German contemporary artist (1973–2023)

Simone Gilges (1973 – 11 August 2023) was a German contemporary artist and a founding member of the Honey-Suckle Company. She was also the publisher of "Freier", a magazine focused on mental health. She lived and worked in Berlin.

==Biography==
Simone Gilges was born in Bonn, West Germany in 1973. She studied Visual Communication at UdK Berlin University of the Arts, as well as Photography/Design at FH Dortmund. Her solo work has been exhibited widely internationally, including Galerie Giti Nourbakhsch, Berlin; Foxy Production, New York; Schirn Kunsthalle, Frankfurt; CAPC, Bordeaux; CRAC Alsace, France; pret a pARTager, Dakar, Senegal a.o.; Screen and Decor, Canada; Chelsea Art Museum, New York; Studio Voltaire, London; The John Institute, Zurich; Künstlerhaus Stuttgart; 4th Berlin Biennale, Gagosian Gallery, Hinterconti, Hamburg.

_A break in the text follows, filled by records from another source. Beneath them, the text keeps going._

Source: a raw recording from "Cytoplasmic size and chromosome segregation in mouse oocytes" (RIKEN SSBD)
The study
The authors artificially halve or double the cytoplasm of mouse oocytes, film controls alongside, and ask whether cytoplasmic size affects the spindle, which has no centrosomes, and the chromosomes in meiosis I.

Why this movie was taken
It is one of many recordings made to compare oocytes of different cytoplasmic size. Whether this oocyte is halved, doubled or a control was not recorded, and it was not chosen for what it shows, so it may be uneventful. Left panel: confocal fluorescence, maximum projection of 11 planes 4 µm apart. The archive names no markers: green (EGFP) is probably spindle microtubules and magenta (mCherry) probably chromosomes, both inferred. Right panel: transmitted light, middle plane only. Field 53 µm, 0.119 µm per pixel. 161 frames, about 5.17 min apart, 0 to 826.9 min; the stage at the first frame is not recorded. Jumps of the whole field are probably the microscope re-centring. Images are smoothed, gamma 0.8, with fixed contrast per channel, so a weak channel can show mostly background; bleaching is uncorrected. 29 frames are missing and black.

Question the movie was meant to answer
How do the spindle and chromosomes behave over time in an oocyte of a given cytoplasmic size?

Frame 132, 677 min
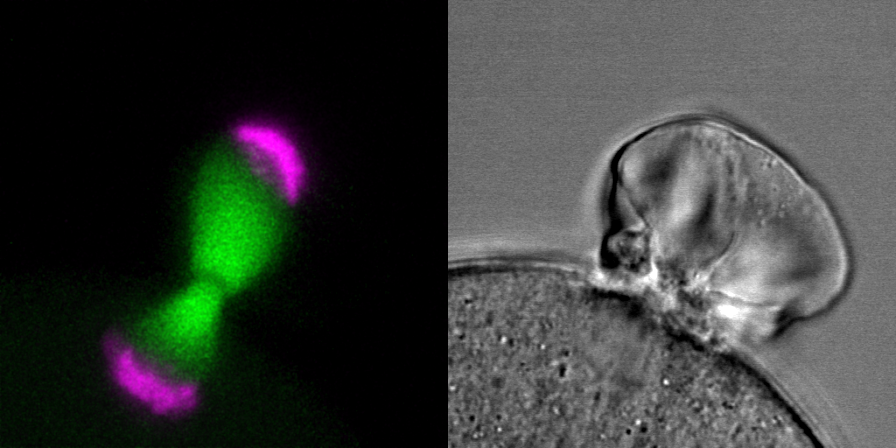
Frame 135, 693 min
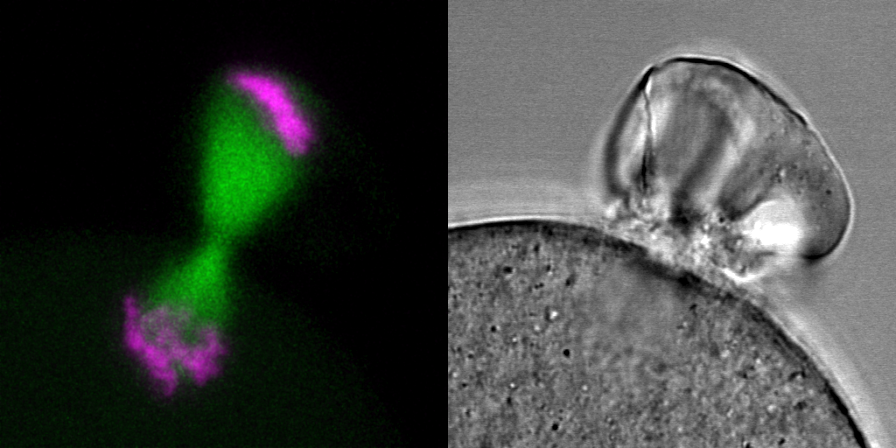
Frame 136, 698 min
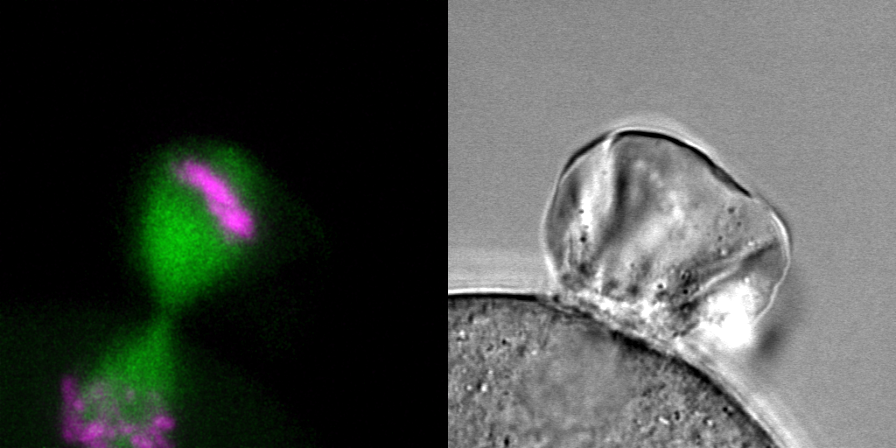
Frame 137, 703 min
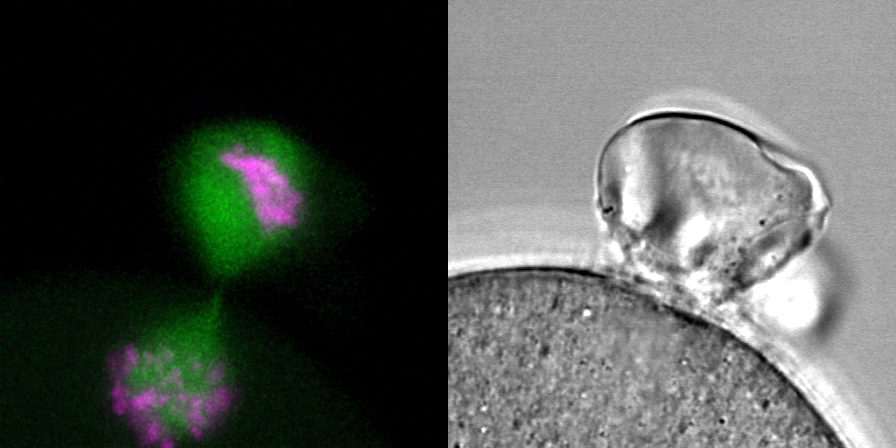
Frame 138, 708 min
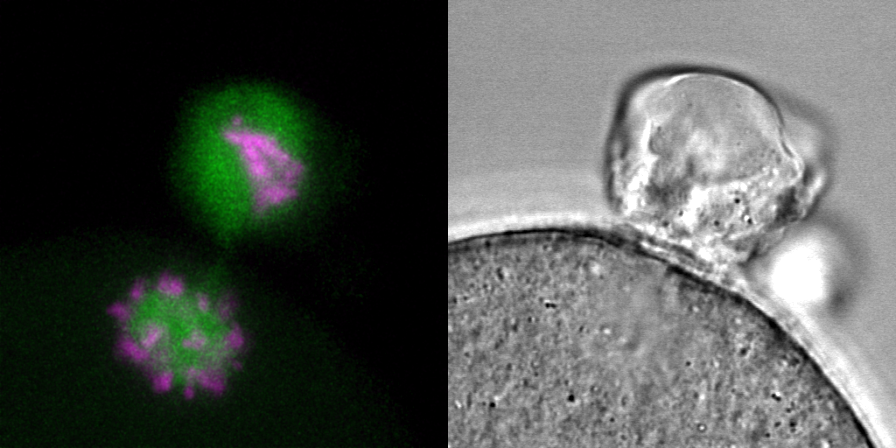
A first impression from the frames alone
The oocyte's chromosomes leave anaphase packing before the polar body's, while microtubules still join the cells. Frames: the inner set is ragged at 682 min and an open horseshoe at 693 min, while the outer set is still a compact bar at 698 min and loosens only at 703 min. A microtubule link persists to 703 min, so the difference arises before the link is dismantled. The oocyte set then forms a ring and a spindle; the polar body's never does while visible. Inference: local CDK1 reactivation, organising centres or cytoplasmic volume may differ across a narrow neck. A tilt of the inner set could exaggerate its spread but would not explain its separate bodies and later spindle.

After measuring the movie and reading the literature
Egg's chromosomes spread before the polar body's
In four of four mouse oocytes filmed, the chromosomes kept by the egg spread apart before those sent into the first polar body, and in three of the four this could be shown, by a measure that tilt alone should not fake, while microtubules still crossed the neck between them.

When a mouse oocyte finishes meiosis I it keeps one chromosome set and discards the other in a small polar body. Both sets start as compact plates. The first reader saw the oocyte's plate open first, while microtubules still joined the cells. The order is right in four of four oocytes; the 'before the link is lost' part holds in three of four by a measure that tilt alone should not fake, and in this movie only by texture.

The decisive test, 3D spread, cannot be run: the data are projections. In this movie the oocyte plate becomes ragged from frame 131, its filled fraction falling to 0.74 at 682 min, 0.62 at 693 min and 0.34 at 708 min, while the polar body's stays at 0.80-0.88. The neck then narrows from about 5 to 3 µm and becomes a thread at 703 min. Yet the oocyte set's longest dimension, which tilting a flat plate cannot increase beyond its diameter, passes its earlier maximum only at 708 min, when neck signal is at background; before that, tilt could explain the growth in extent, though not easily the separate bodies.

By the same measure the oocyte leads in all four: by roughly 16 min in L10, 21-26 in L30, 36-57 here and 55 in L3. The neck signal is still above background at the oocyte's spread in L3, L30 and L10. Clipping of the polar-body signal was tested and does not make the order.

The polar body is often late rather than incapable: in L10 its chromosomes spread even wider than the egg's, and in L3 they spread as a thin sheet. 'Never' applies only to a spindle in this movie while in view.

Cause is untested. Green returns to both sets within about a frame of each other in three of four oocytes, which argues against a simple delay of the polar body's whole cell-cycle switch; L10, where the polar body lags, goes the other way, and the green may include unbound protein. Confinement has support in L10 and L3. A local difference in CDK1, proteins or organising centres is possible. A microtubule link does not show that cytoplasm mixes.

The abstract does not mention this and the paper could not be read. The nearest paper opened, PMC10654508, shows new protein held on the egg side before abscission, so an early difference is plausible; the order and timing of chromosome spreading is what I did not find in print. Direct entry of the oocyte into meiosis II is known. This is a repeatable but modest finding in four oocytes of unknown size.

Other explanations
1. Tilt/projection. For: can explain growth in extent in main before frame 138; polar-body plates often edge-on, in L3 throughout. Against: longest dimension gives the same order 4 of 4; separate bodies seen on the oocyte side. About 0.06 for the order; about 0.2 for the pre-link start in main.
2. Clipping hiding polar-body texture. Against: clipping control and L10. <0.03.
3. Confinement in the polar body. For: in L10 spreading coincides with the polar body lengthening; in L3 the set spreads only as a thin sheet, 18 µm long and 3-4 µm wide. Against: in main the transmitted-light polar body is much wider than its bar. About 0.25.
4. Fewer organising centres or weaker microtubule forces. For: green returns but spreading lags. No marker. About 0.2.
5. Whole cell-cycle switch later in the polar body. For: L10. Against: near-simultaneous green return in 3 of 4. About 0.2.
6. Polar-body injury or degeneration. Against as cause of the order: in L10 its chromosomes later become distinct and spread to 296 µm², wider than the egg's. About 0.1.

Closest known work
NEAREST: PMC10654508 (opened, checks, passages): mouse meiosis I midbody cap. Same: egg/polar-body microtubule asymmetry before abscission; new protein kept on the egg side; live tubulin imaging to metaphase II. Left as new: timing of chromosome spreading in egg versus polar body, and its start before neck signal is lost; not found in the passages read.
PMC4418673 (opened in part): oocytes go straight from meiosis I into meiosis II with rapid spindle reassembly; CDK1 loss gives decondensation. No polar-body comparison in the passages read.
PMC6168559 (opened in part): CDK1 inactivation and post-anaphase spindle movement; earlier event.
PMC7253481 (opened in part): same laboratory; meiosis II cytoplasm has more spindle factors such as Prc1; no polar-body comparison found.
PMC3179692 (abstract only): forces of polar-body extrusion.

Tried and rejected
Minor-axis spread was unreliable when a set touched the edge or overlapped the other (L30 84-89, L3 82-88). The first neck finder locked onto its window edge in early frames and in L3 to frame 92; a check used a narrower window. The 'distal shell' green was contaminated and dropped. Fill as a timer in L3 was dropped because the polar-body plate stays edge-on; an earlier reading of '>50 min by fill' there is replaced by longest dimension. In main, the tilt-resistant test did not place the oocyte's spread before loss of the neck signal. Saturation and random order were tested and are not favoured. Cell size could not be assigned. Ten searches found no report of the order.

Honey Suckle Company has been exhibited at Frankfurter Kunstverein; Kunstverein Harburger Bahnhof, Hamburg; Kunsthalle Basel; Cubitt Gallery, London; Künstlerhaus Stuttgart; Sónar Festival, Barcelona; P.S.1 Contemporary Art Center, New York; Berlin Biennale 1.

Gilges died on 11 August 2023, at the age of 50.